La Loi canadienne sur la protection de l'environnement (LCPE), la Loi sur les produits antiparasitaires, la Loi sur les pêches et la Loi sur les produits dangereux constituent les éléments clés de la législation canadienne utilisés pour atteindre les objectifs décrits dans la PGST.

Par sa politique de gestion des substances toxiques, le Conseil canadien des ministres de l'environnement (CCME), au sein duquel sont représentés tous les gouvernements fédéral, provinciaux et territoriaux, identifie également la gestion et la réduction des substances toxiques dans l'environnement comme une priorité nationale. La politique du CCME appuie la coordination des initiatives gouvernementales en matière de gestion des substances toxiques, garantissant que la démarche complète le PGST et d'autres activités au niveau national.

Le processus des normes pancanadiennes offre un cadre de travail dans lequel le CCME dans son ensemble s'attache à traiter les questions clés de protection de l'environnement et de réduction des dangers posés à la santé qui demandent des normes environnementales communes à l'échelle du pays. En juin 2000, les ministres ont approuvé le principe des normes dans deux secteurs prioritaires émettant des dioxines et des furannes: l'incinération de bois salin et les chaudières côtières en brûlant.
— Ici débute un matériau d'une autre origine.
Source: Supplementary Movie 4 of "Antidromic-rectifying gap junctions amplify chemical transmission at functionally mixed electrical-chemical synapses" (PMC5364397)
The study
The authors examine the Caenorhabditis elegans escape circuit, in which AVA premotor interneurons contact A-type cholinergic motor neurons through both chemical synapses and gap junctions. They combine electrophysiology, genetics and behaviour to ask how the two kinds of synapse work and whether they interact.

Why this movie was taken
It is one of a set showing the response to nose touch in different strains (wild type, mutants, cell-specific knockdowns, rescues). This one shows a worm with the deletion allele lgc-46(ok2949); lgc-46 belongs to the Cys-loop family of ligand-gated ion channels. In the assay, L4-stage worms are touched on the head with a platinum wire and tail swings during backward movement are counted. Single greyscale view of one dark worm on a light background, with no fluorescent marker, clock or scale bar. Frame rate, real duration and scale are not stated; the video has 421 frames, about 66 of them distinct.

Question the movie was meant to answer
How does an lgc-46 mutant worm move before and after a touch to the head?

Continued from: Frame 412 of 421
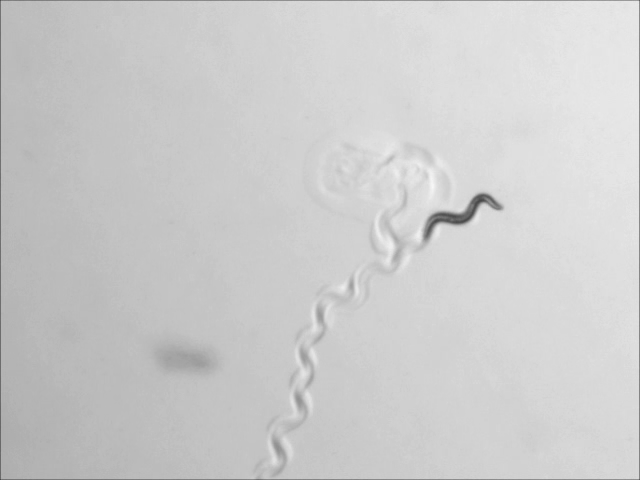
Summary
Head bends passed tailward drive C. elegans forward. In other work, AVB and B-type motor neurons support this crawling, while head touch recruits AVA and A-type neurons to reverse the wave. The lgc-46(ok2949) worm crawled forward from frames 62 to 152 at about a tenth of its length per ten frames, including one deep steering bend (by 112). Its bends stayed nearly fixed on the agar as it slid through them. The wire appeared by frame 142. Contact itself was not seen, but fresh dents around the nose and a displaced head place the touch between frames 152 and 162. By frame 172 the worm was backing, and the tail then made new bends to alternating sides (182, 194–212), which passed headward. It backed about 0.85 body length in all, stopping by frame 222–232 after a partial third swing, while the head hooked sharply. Forward crawling had returned by frame 262 and continued to frame 412 past the touched patch, first at the pre-touch pace and then, after frame 312, about 30% slower. AVA/A-type drive probably rose, persisted beyond the touch, then fell as AVB/B-type drive recovered.

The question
Before touch, this lgc-46 mutant crawls forward with a regular, well-propagated wave (62–152). After touch, it backs away (162–222) with two clear tail swings and a partial third, stops with a sharp head hook (232), then crawls forward again (262–412). Normal LGC-46 was thus not essential for starting, patterning or ending an escape. The reversal is short beside the companion movies: the wild-type worm backs about 2.4 body lengths with five or more swings, and the rescued ok2949 worm about 2.8 lengths with about eight. The ok2900 worm backs about 0.85 length with about two. Worms with lgc-46 knocked down in A-type neurons, or unc-17 in AVA, fall between, at about 1.2–1.3 lengths. This pattern suggests that LGC-46 helps sustain backing, probably in A-type neurons. In other work, losing LGC-46 prolongs acetylcholine release from motor neurons (PMC5102579), which would not obviously shorten a reversal, so a role in receiving AVA's input is one guess. Each comparison is one worm per strain, and behaviour cannot locate the synapse.

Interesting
First, the worm did not make an omega turn. It left on a path only about 30 degrees from its course just before touch (112–162 versus 312–412), or about 45 degrees judged by body axis, whereas the wild-type and rescued companion worms coil deeply after backing. In other work, short touch-evoked reversals usually end in shallow turns and long ones in omega turns (PMC3614513), so the short reversal may explain this. The terminal hook (232) deepened the first bend the tail had made in backing and probably redirected the worm. Comparing exit angle with reversal length across many mutant and wild-type worms would test it.

Second, the backing tail left its old groove and made its own alternating bends (182–212), suggesting that posterior motor circuits generate the wave rather than follow the track. I am fairly confident for the first swing; the third began where the tail met the groove. In other work, removing posterior A-type neurons moved wave initiation forward (PMC5780044). Backing on smooth agar, with DA9 and VA12 imaged, would test this.

Third, the mutant did not speed up after the escape (10% of body length per ten frames before touch, 10% just after, then about 7%), while the wild-type companion worm roughly doubled its advance (9% to 17%) and the rescued worm also sped up. In other work, a tap raises forward speed for about three minutes and this needs FLP-18 (PMC8932558). The mutant may be less aroused, or its touch may have been weaker; I am unsure. Speed before and after a calibrated touch, in many worms of each strain, would tell.

Le Programme de lutte contre les contaminants dans le Nord a été créé en 1991 à la suite des études scientifiques qui avaient montré la présence de contaminants dans l'écosystème arctique. Ce programme vise à réduire et, si possible, éliminer les contaminants des aliments récoltés dans le Nord, tout en informant les particuliers et les collectivités pour qu'ils puissent prendre des décisions éclairées dans le domaine alimentaire.